Suppose $A$ is a $ 3 × 3$ matrix and it satisfies $ A^T = −A$. Prove that $\det(A)= 0$.

Question

I think it may relate to the space? $A^T = -A$ can prove the column space is equal to the row space.

How to prove the $\det(A)$?

Answer 1

You have, by using properties of the determinant $$ -\det(A)=(-1)^3\det(A)=\det(-A)=\det(A^T)=\det(A) $$ Hence $\det(A)=0$. Here I have used $$ \det(-A)=\det(-I_nA)=\det(-I_n)\det(A)=(-1)^n \det(A), $$ where $I_n$ denotes the $n \times n$ unit matrix as well as $\det(A^T)=\det(A)$.

Answer 2

$det(A^T) =det(A) $

$det(cA) =c^n det(A) $ (determinant is linear in each row and each column)

$det(A^T) =det(-A) $

$\implies det(A) =(-1) ^n det(A) $

If the order of the matrix $(n) $ is odd . Then,

$det(A) =-det(A) $

And, $det(A) =0$ [ provided the scalar field is not of characteristics $ 2$]

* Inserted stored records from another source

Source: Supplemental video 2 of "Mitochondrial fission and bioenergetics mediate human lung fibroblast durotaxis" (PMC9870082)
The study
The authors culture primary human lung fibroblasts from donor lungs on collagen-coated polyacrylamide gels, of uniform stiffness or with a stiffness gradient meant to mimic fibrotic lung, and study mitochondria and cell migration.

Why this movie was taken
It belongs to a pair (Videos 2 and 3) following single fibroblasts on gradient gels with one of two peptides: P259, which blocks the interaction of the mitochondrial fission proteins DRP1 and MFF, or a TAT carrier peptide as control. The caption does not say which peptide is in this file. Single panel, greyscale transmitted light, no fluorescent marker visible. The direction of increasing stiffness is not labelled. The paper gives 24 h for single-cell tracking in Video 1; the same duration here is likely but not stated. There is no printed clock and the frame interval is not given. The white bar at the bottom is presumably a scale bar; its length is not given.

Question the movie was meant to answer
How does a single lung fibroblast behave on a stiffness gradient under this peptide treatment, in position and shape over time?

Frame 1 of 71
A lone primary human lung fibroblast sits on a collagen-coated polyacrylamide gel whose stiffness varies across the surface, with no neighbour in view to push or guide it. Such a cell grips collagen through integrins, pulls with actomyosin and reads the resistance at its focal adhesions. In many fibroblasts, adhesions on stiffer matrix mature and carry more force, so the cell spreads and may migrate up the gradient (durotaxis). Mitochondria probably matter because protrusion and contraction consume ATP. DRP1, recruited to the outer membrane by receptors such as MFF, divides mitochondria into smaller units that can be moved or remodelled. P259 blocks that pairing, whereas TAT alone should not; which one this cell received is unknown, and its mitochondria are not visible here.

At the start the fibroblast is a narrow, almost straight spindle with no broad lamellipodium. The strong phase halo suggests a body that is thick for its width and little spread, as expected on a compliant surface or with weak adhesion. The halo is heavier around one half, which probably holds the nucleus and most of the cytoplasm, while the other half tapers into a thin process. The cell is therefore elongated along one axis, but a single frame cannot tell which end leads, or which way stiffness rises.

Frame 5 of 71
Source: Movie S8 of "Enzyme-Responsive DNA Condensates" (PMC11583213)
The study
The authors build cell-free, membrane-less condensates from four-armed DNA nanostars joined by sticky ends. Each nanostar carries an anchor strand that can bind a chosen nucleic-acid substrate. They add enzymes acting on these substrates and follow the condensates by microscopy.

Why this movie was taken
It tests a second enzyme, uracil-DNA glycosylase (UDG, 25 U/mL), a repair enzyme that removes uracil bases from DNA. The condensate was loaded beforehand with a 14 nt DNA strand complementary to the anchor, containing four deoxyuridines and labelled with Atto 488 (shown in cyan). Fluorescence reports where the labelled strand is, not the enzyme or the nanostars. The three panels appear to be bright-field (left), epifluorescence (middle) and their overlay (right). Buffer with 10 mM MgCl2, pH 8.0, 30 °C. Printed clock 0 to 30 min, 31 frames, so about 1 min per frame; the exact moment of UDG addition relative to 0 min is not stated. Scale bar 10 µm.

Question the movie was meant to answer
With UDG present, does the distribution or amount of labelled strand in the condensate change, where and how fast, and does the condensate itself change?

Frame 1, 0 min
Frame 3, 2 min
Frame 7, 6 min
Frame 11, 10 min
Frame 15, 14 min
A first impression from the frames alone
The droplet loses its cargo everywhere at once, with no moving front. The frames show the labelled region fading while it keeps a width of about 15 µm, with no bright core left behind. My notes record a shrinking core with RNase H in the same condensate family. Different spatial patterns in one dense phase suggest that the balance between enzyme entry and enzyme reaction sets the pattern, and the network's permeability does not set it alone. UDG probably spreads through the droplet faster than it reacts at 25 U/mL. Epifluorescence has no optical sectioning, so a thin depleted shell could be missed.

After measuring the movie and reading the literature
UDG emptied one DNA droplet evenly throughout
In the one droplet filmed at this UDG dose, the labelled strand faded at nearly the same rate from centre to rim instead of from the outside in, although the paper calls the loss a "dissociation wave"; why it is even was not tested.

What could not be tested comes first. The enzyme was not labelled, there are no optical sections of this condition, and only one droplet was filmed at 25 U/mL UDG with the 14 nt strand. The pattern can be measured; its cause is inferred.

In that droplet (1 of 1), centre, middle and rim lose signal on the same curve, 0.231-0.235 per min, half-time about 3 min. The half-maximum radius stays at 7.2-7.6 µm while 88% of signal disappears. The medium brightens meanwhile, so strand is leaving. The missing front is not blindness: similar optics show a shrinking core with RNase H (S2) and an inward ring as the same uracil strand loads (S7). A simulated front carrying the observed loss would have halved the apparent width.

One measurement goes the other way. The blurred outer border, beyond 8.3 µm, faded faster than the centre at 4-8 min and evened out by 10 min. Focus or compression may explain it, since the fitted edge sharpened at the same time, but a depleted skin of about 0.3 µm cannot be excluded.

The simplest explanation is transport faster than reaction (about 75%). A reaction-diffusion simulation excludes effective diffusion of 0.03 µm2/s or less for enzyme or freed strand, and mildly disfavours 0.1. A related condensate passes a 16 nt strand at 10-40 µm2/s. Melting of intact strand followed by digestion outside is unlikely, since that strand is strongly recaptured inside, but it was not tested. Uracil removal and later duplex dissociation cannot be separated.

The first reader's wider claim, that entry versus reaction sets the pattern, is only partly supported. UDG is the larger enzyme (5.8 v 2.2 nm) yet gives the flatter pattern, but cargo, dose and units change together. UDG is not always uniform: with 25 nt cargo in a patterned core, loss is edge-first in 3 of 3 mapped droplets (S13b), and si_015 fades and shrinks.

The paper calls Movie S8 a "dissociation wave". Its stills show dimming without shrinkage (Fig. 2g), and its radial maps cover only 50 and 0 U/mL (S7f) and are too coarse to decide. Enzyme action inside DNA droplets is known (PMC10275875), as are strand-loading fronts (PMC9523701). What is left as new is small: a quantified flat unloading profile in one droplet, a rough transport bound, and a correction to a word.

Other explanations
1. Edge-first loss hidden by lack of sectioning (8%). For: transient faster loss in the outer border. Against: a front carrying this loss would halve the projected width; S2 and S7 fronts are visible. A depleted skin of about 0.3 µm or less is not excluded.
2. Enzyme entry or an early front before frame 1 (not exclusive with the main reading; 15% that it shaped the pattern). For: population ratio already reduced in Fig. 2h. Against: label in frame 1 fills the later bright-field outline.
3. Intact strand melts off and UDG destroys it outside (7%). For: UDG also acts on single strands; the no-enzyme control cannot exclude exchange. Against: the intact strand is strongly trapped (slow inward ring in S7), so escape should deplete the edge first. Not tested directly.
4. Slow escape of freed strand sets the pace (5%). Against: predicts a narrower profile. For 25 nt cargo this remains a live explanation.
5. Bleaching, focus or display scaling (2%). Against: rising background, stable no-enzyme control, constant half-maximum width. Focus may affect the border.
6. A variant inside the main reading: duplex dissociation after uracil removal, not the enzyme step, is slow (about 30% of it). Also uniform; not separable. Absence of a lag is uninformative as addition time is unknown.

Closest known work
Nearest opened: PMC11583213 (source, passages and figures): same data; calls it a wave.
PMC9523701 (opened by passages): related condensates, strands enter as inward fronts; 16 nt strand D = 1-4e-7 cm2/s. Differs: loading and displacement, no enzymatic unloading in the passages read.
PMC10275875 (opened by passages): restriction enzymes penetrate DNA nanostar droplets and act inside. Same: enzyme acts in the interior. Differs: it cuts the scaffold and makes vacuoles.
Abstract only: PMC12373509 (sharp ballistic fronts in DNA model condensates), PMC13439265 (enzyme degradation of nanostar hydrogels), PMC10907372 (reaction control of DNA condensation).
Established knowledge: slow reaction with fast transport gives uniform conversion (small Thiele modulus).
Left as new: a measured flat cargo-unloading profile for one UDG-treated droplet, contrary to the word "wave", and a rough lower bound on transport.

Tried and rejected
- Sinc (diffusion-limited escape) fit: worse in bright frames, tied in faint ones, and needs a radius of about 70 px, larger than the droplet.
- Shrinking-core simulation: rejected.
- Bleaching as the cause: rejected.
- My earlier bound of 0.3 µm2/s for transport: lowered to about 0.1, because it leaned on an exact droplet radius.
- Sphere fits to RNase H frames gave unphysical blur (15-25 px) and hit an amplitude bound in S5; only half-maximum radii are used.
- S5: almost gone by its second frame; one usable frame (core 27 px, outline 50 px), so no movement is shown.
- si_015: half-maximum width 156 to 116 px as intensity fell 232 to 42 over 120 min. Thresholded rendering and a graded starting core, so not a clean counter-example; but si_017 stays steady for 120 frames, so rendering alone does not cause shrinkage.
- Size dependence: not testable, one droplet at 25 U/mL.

If the order of the matrix is even, then nothing can be said.

For an example,

$A= \begin {bmatrix} 0 & -1 \\ 1 & 0 \end{bmatrix}$

Then, $A^T=-A$ and $det(A) = 1$

Alternative:

$det(A) =\text{ product of the eigen values} $

If order of $A$ is $ n=odd$, then the characteristics equation of $A$ is a polynomial of odd degree.

Any polynomial of odd degree must have a real root.

i.e any matrix of odd order has a real eigen value.

Eigen value of a skew-symmetric matrix is either $ 0$ or complex numbers.

Hence, $det(A) =0$